WinSock Flaw Grants SYSTEM Privileges (CVE-2025-21418)
Another critical zero-day, CVE-2025-21418, affects the Windows Ancillary Function Driver for WinSock. If successfully exploited, it grants attackers SYSTEM-level privileges, giving them near-complete control over an affected device.
Microsoft has classified this vulnerability as a high-priority threat, urging administrators to deploy patches without delay to minimize the risk of compromise.
A ‘Wormable’ Remote Code Execution Bug (CVE-2025-21376)
One of the most concerning vulnerabilities in this update is CVE-2025-21376, a remote code execution (RCE) flaw in Windows Lightweight Directory Access Protocol (LDAP).
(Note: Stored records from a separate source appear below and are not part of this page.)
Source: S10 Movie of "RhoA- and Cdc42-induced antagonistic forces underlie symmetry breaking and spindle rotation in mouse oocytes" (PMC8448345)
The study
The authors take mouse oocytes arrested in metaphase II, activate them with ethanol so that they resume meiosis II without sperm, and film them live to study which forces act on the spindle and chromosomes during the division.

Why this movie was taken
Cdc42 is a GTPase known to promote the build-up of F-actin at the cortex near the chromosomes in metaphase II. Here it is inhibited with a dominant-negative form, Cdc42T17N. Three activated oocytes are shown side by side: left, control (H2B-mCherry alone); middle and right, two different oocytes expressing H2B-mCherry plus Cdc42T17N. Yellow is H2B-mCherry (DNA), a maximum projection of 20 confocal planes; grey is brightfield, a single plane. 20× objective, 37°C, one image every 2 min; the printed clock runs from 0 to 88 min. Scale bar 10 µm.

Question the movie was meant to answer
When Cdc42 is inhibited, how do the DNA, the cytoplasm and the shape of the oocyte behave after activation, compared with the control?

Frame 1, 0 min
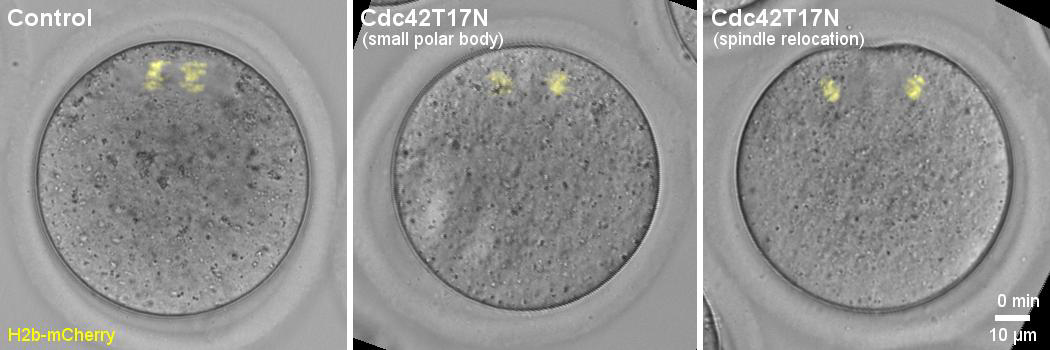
Each cell is a mouse egg inside its zona pellucida, and all three have already left metaphase II: H2B-mCherry marks two separated sets of sister chromatids, so these eggs are in anaphase II. Ethanol supplies the calcium rise that sperm would normally trigger; from other work, this activates APC/C, which destroys cyclin B and securin and frees separase to cut cohesin.

In every egg both chromatid sets lie just under the same stretch of cortex, so the spindle is still parallel to the surface. Normally it then rotates, one set is expelled in a small second polar body, and the other stays in the egg. Chromatin is known to send a Ran-GTP signal that, partly through Cdc42 and Arp2/3, builds a cortical F-actin cap. Actin flow from that cap can stream cytoplasm and push the spindle, while myosin II contracts the cortex and furrow. Cdc42T17N tests what remains without Cdc42 activity.

The chromatid sets are about 11 µm apart in the control, 16 µm in the middle egg and 24 µm in the right one. This may only reflect different progress through anaphase. The eggs are still nearly round, with no polar body bulge; the right egg's cortex is slightly flattened over the spindle, while its far side is smooth and its granules are evenly spread.

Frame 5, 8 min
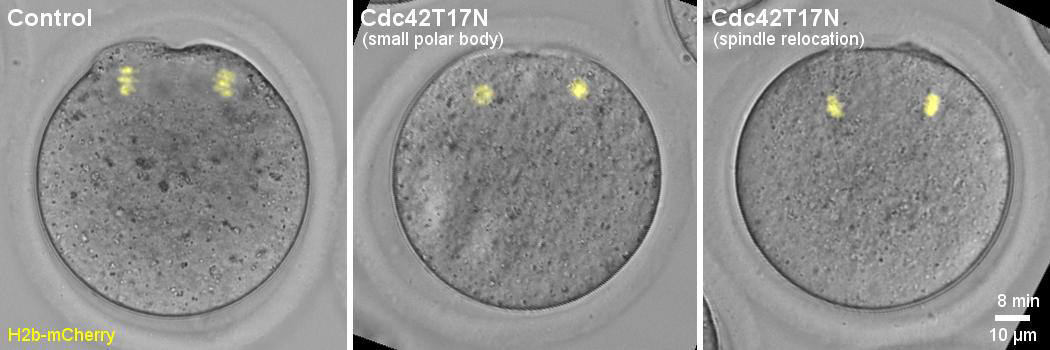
All three eggs have driven their sister chromatids apart to about 28 µm, so the spacing differences at 0 min mainly reflected timing and Cdc42 inhibition does not stop segregation. The control gains about 17 µm, fastest in the first 2 min, as expected when anaphase B elongation nears its end.

The cytoplasm now streams in every egg: granules between the chromatid sets move inward, away from the cortex over the midzone, while those along the flanks return toward it. The inward stream runs at 0.6-0.8 µm/min in the right egg from the start, and reaches about 0.5-0.6 µm/min in the middle egg and control after 4 min. In metaphase II, actin cap flow is known to stream central cytoplasm the opposite way, toward the cap (PMC4966953).

In the control, the stream starts as the cortex over the midzone flattens and dents between two bulges, probably a one-sided furrow where the midzone activates RhoA and myosin II. The Cdc42T17N eggs only flatten or wrinkle there, so weak contraction may be enough to reverse the flow. Their sets move inward by about 3 µm (middle) and 5 µm (right), in the right egg at nearly the speed of nearby granules, so the stream probably carries them. No spindle has rotated yet.

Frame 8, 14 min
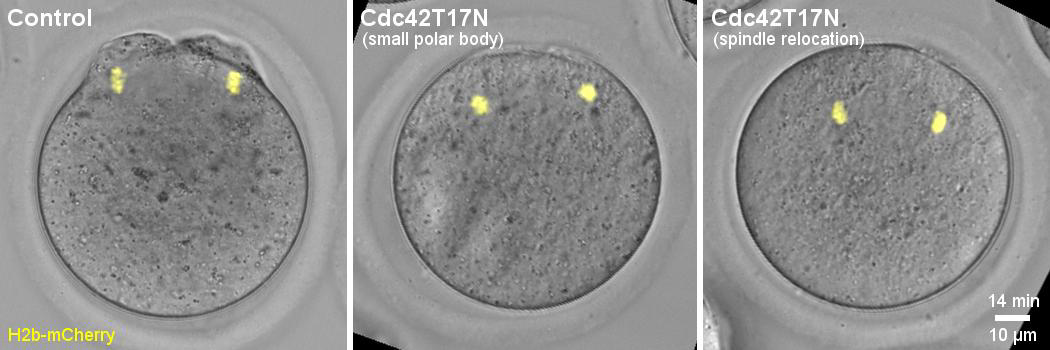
All three eggs are still separating their chromatids, but now slowly, consistent with late anaphase B: the H2B-mCherry sets are about 33 µm apart in the control, 31 µm in the middle egg and 29 µm in the right one. All three also keep streaming, at roughly 0.4-0.6 µm/min inward between the sets and back along the flanks.

The control enlarges both cortical bulges around the notch, and its chromatid sets stay level at their bases although granules below them flow inward. Something therefore holds them near the cortex, probably the actin-rich bulges that each set induces. Neither bulge has been chosen for expulsion yet.

The Cdc42T17N eggs make no bulges. The right egg loses its wrinkled flat patch and rounds up, while one set sinks about 2 µm and the other about 5 µm along with the stream. In another movie of this study, a Cdc42T17N egg also given a ROCK inhibitor hardly streams and its spindle sinks only about 5 µm in 106 min. Carriage by a contraction-driven stream, without a cortical hold, is therefore the likeliest cause here.

The middle egg begins to tilt: one set deepens while the other stays about 8 µm from the cortex. Some tilting therefore seems possible without bulges.

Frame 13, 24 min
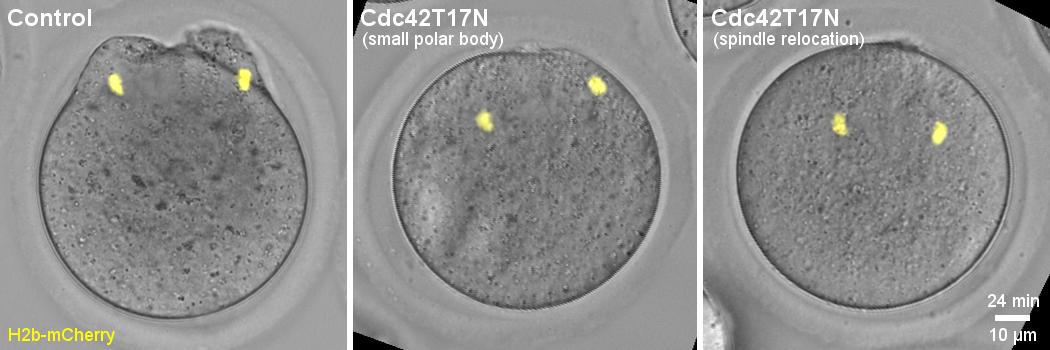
All three eggs are now in late anaphase or telophase II, and the main change is in how each spindle sits. The middle Cdc42T17N egg rotates its spindle without any bulge, mostly after 18 min: one H2B-mCherry set rises from about 7-8 to 5 µm below the cortex while its partner sinks about 4-5 µm, taking the tilt from roughly 7° to 18°. The sinking partner follows the inward stream, which weakens from about 0.3 to 0.15 µm/min. The rising set moves outward against nearby granules, so the stream alone cannot explain the turn; residual cortical actomyosin may pull this set, with the midzone coupling the two.

The right egg's sets sink together by about 3 µm, still some 28-29 µm apart and little tilted. They move at 0.3-0.35 µm/min, close to the 0.2-0.3 µm/min of nearby granules, so inward cytoplasmic drag is the likeliest cause and elongation is not needed.

The control keeps streaming inward beneath its notch at 0.2-0.35 µm/min and starts to break symmetry. One bulge grows taller and its chromatid set moves outward, while the opposite bulge flattens and its set drops about 1 µm. Tilt is still only a few degrees, so choice of the polar body side is probably just beginning.

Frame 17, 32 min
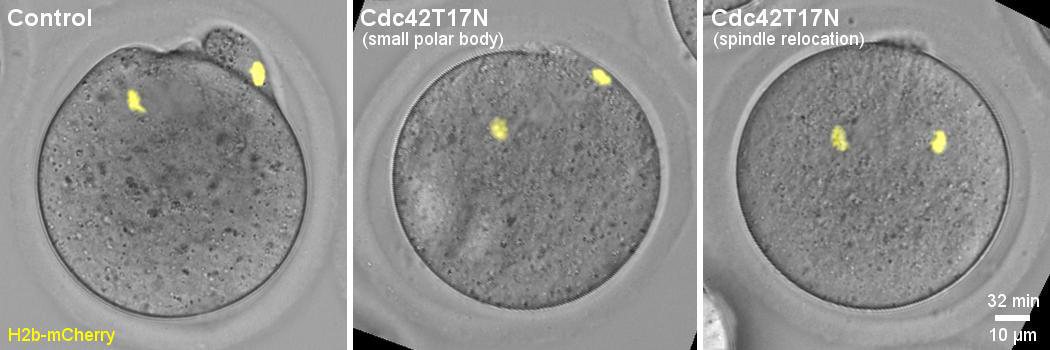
The control has now chosen its polar body side. H2B-mCherry sets stay about 36 µm apart, so elongation has essentially stopped, yet the spindle tilts from about 2° to 13°, mostly after 26 min. The outer set moves about 4 µm into the growing bulge, the inner set drops about 5 µm and shifts toward the polar body side, and the opposite bulge relaxes into the egg's contour.

The control's stream has become lopsided at the same time. Its strongest current, about 0.5 µm/min, sweeps from the notch toward the polar body side and then inward, with a return swirl on the inner set's flank. The inner set travels in the same direction, so furrow contraction and the stream it drives probably turn the spindle together. In other work, blocking myosin II contraction left anaphase II spindles parallel (PMC3179692).

The middle Cdc42T17N egg keeps rotating, from 18° to 27°, although its inward stream fades below 0.1 µm/min. One set reaches the cortex and flattens along it while the other lies about 4 µm deeper. Still without a bulge, this supports a local cortical pull rather than the stream.

The right egg's sets sink about 4 and 3 µm at constant spacing, in an inward stream near 0.45 µm/min.

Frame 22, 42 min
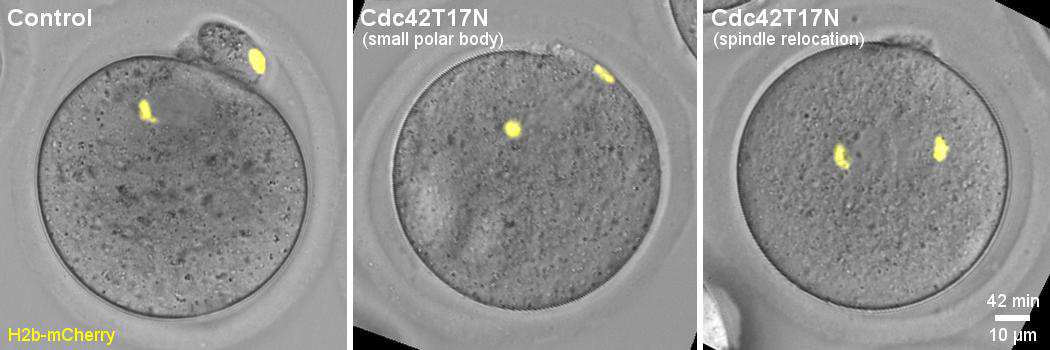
The control has almost finished pinching off its polar body. The outer H2B-mCherry set rises another 4 µm with the protrusion, while the inner set moves about 4 µm deeper and toward the polar body side, then stalls after 38 min. The spindle tilts from about 13° to 24° at nearly constant length. The egg contour closes beneath the polar body as the whole cytoplasm swirls, inward beneath the furrow at about 0.5 µm/min and weakening to about 0.25 by 40 min. Furrow ingression and this flow probably drove most of the turn. Abscission itself is not resolved.

The middle Cdc42T17N egg rotates more slowly, from 27° to 31°, with its cytoplasm almost still. Its cortical set lies flat against the membrane; the inner set shifts 4 µm toward its partner's side, shortening the spindle from about 33 to 30 µm, and becomes compact and round. By 40-42 min a thin wedge of clear cytoplasm appears beside the cortical set, perhaps the start of a protrusion.

The right egg's sets sink by about 5 and 2 µm, still 29 µm apart. Over the first 42 min its spindle has moved inward about 18 µm and granules in the core about 20-24 µm, while flank granules moved 8-16 µm the other way. The spindle is thus carried by a circulating cytoplasm.

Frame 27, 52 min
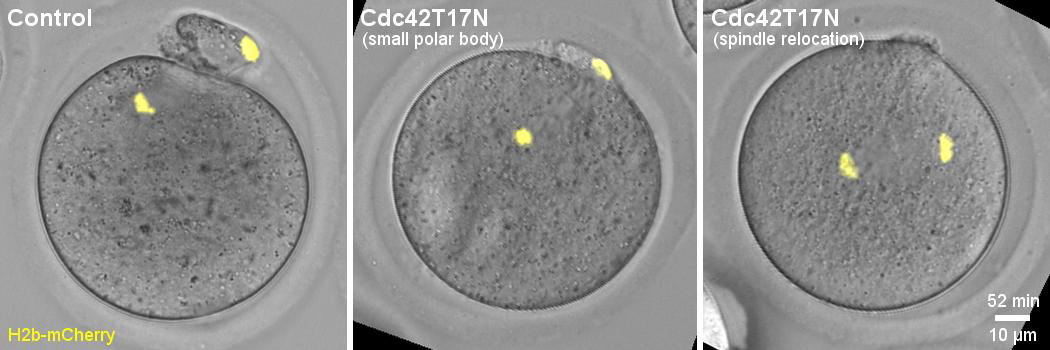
The middle Cdc42T17N egg now bulges around its cortical chromatid set, late and on a small scale. From about 44-46 min a shallow, clear protrusion thickens beside and around that H2B-mCherry set, which moves outward by 1-2 µm, while its partner moves about 2 µm deeper and 3 µm toward the same side. The spindle turns from about 31° to 41° at nearly constant length. Most of the earlier rotation came before this, so a large bulge was not needed to start it; residual furrow contraction may now drive both bulging and turning.

The right egg's spindle stops sinking as a unit just as its stream dies: the inward flow falls from about 0.25 µm/min to nothing measurable by 48-50 min. Its deeper set drops another 2-3 µm, but the other shifts about 2 µm sideways without sinking, raising the tilt from about 4° to 10°. The nearby cortex flattens over a granule-poor zone, perhaps from late, weak contraction, although that set still lies about 16 µm below the surface.

The control's inward stream also fades, from about 0.35 µm/min to almost zero by 48 min. Its polar body lifts outward and its inner set drifts about 2 µm back toward the cortex, which fits the end of the inward push.

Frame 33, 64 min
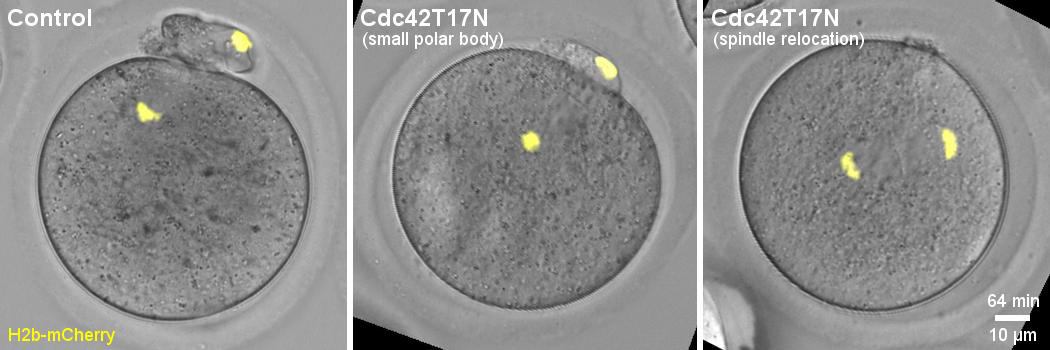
The middle Cdc42T17N egg now packages one chromatid set into a small polar body. Between about 54 and 64 min, the shallow bulge closes around that H2B-mCherry set and a membrane contour appears beneath it. Its spindle turns only from about 41° to 44°, still about 30 µm long, so rotation was nearly complete before this packaging. A new slow stream, up to about 0.3 µm/min, runs inward from the cortex beside the small polar body. This fits a furrow that can still contract with Cdc42 inhibited, perhaps through RhoA and myosin II, but it encloses less cytoplasm than in the control. Complete cytoplasmic separation cannot be judged here.

The right egg holds both sets deep inside, about 29 µm apart and shifted by only 1-2 µm, and its inward stream has stopped. The nearby cortex rounds slightly without furrowing, so its late flattening led to no extrusion. In other work, anaphase spindles placed deep in mouse eggs induced no furrow (PMC3179692), so this midzone is probably too far away to signal to the cortex.

The control's polar body forms a clear rounded lobe beneath its chromatin, fitting late cytokinesis. Its inner set sinks about 2 µm again with only weak streaming, so the earlier outward drift was not lasting.

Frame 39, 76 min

This bug allows an unauthenticated attacker to send specially crafted requests to a vulnerable LDAP server, leading to a buffer overflow that could be leveraged for remote code execution. Security experts warn that this vulnerability is wormable, meaning it could be used to self-propagate across networks without user interaction.
According to ZDI (Zero Day Initiative), organizations using LDAP servers should urgently test and deploy the patch to prevent potential widespread attacks.
Microsoft Excel Remote Code Execution (CVE-2025-21387)
Microsoft Excel users are also at risk due to CVE-2025-21387, a remote code execution vulnerability that can be exploited via the Preview Pane. This means that no user interaction is required—simply opening a malicious file in the Preview Pane could trigger an exploit.
To fully mitigate this threat, Microsoft has issued multiple patches that must all be installed to ensure complete protection.
Other Notable Vulnerabilities
Microsoft also addressed several other significant security flaws, including:
- CVE-2025-21194 – A feature bypass bug affecting Microsoft Surface.
- CVE-2025-21377 – A spoofing vulnerability in NTLM Hash, which could allow an attacker to steal a user’s NTLMv2 hash and authenticate as that user.
Microsoft’s Lack of IOCs Leaves Defenders in the Dark
Despite the severity of these vulnerabilities, Microsoft did not provide Indicators of Compromise (IOCs) or telemetry data to help security teams detect active exploitation. This lack of transparency makes it harder for defenders to identify whether they’ve been compromised.
What You Should Do Now
- Apply all available patches immediately. Attackers are already exploiting some of these flaws, making prompt updates essential.
- Monitor network activity for suspicious LDAP traffic. The wormable LDAP vulnerability could be used for large-scale attacks.
- Disable the Preview Pane in Microsoft Excel. This simple step can help mitigate the risk of zero-click attacks.
- Use endpoint protection and security monitoring tools to detect privilege escalation or unauthorized file deletions.
With the increasing sophistication of cyber threats, staying on top of Patch Tuesday updates is more critical than ever. Delaying these fixes could leave your system vulnerable to dangerous exploits, data loss, and potential ransomware attacks.
Microsoft users should act now—before attackers strike.